From the FB page of Embassy of Ukraine to the UK

September 27, 2021

Adviser to the Prime Minister Margaret Thatcher; an MP in the UK Parliament; a member of the Council of Europe; a businessman and a philanthropist – all these words describe a Ukrainian Stefan Terlezki. He was an Ostarbeiter in Austria during World War II, after the end of which he escaped from a Soviet train heading for the Far East, and then he legally immigrated to Great Britain in 1948. Twenty years later Stefan started his political career as a Conservative member of Cardiff City Council in Wales. In 1983, when Margaret Thatcher took power, he became a member of the Parliament, and she appointed him her adviser. “If only my family in Ukraine had known that I was standing here and had known what I was saying, they would have cried out in tears of joy,” – these were Stefan Terlezki’s first words at Westminster. Throughout his political career Terlezki established himself as a dedicated opponent of the Soviet communist regime.

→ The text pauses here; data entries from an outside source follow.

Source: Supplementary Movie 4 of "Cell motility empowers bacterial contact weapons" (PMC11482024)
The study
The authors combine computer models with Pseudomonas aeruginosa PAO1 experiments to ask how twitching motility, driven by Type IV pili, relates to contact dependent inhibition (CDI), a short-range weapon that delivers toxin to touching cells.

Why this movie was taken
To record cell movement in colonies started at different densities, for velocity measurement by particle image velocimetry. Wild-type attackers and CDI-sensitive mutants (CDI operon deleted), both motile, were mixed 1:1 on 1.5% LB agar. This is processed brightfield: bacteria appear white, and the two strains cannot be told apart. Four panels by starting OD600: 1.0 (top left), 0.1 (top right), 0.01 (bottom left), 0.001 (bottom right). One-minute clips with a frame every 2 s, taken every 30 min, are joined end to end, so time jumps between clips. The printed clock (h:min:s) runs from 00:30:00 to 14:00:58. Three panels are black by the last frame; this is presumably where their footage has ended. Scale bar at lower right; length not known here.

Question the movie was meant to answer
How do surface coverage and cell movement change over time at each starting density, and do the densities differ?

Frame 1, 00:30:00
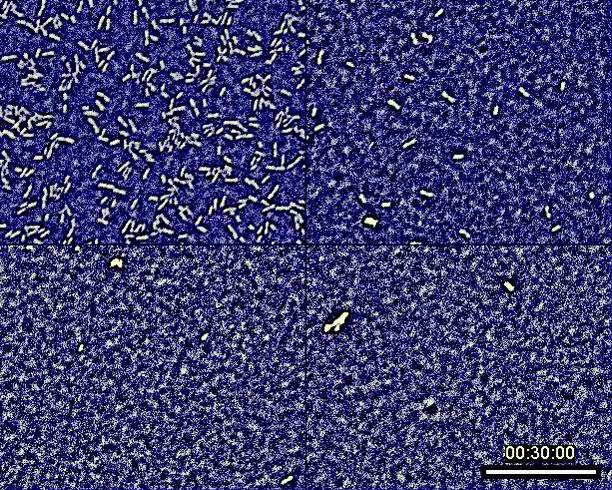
Pseudomonas aeruginosa rods, half armed with CDI and half lacking the whole operon, are sitting on agar about half an hour into the experiment, still mostly short of the crowding that would bring every cell into contact. In CDI systems generally, CdiB displays the long CdiA protein on the attacker's surface; CdiA delivers its toxin tip only into a cell it touches, and the immunity protein CdiI protects kin. Deleting the operon removes that protection. Both strains also twitch: Type IV pili extend, grip and retract, dragging the cell along and potentially bringing new neighbours into contact. Starting density sets how far apart founders lie, and so how much growth or movement is needed before they meet.

At OD 1.0, a couple of hundred rods lie in small clusters and short chains at mixed orientations, many already touching, with bare agar between them. At OD 0.1, about twenty cells are mostly isolated or paired. The two lowest densities hold only a few cells or small groups each, too few for this field to show their tenfold difference; the fine speckle there is probably contrast-enhanced agar texture, not bacteria. Some touching rods may be recent sisters. One frame cannot show movement, and strain identity and intoxication are not visible.

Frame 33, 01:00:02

He was the first to try to raise the question of Ukraine’s independence at the European level. For eight years Terlezki had been representing the United Kingdom in the Council of Europe, and yet the ex-Ostarbeiter had never forgotten his homeland and his mother tongue. He was fond of history and contributed all of his finds dealing with unexplored pages of our land to the museums of Ivano-Frankivsk. A year before death, he published the story of his life entitled From War to Westminster. He was awarded the Commander of the Order of the British Empire cross from the hands of the Queen Elizabeth II for his services to the State, as well as the Silver Jubilee Medal of Her Majesty the Queen for public and sporting merits in Wales.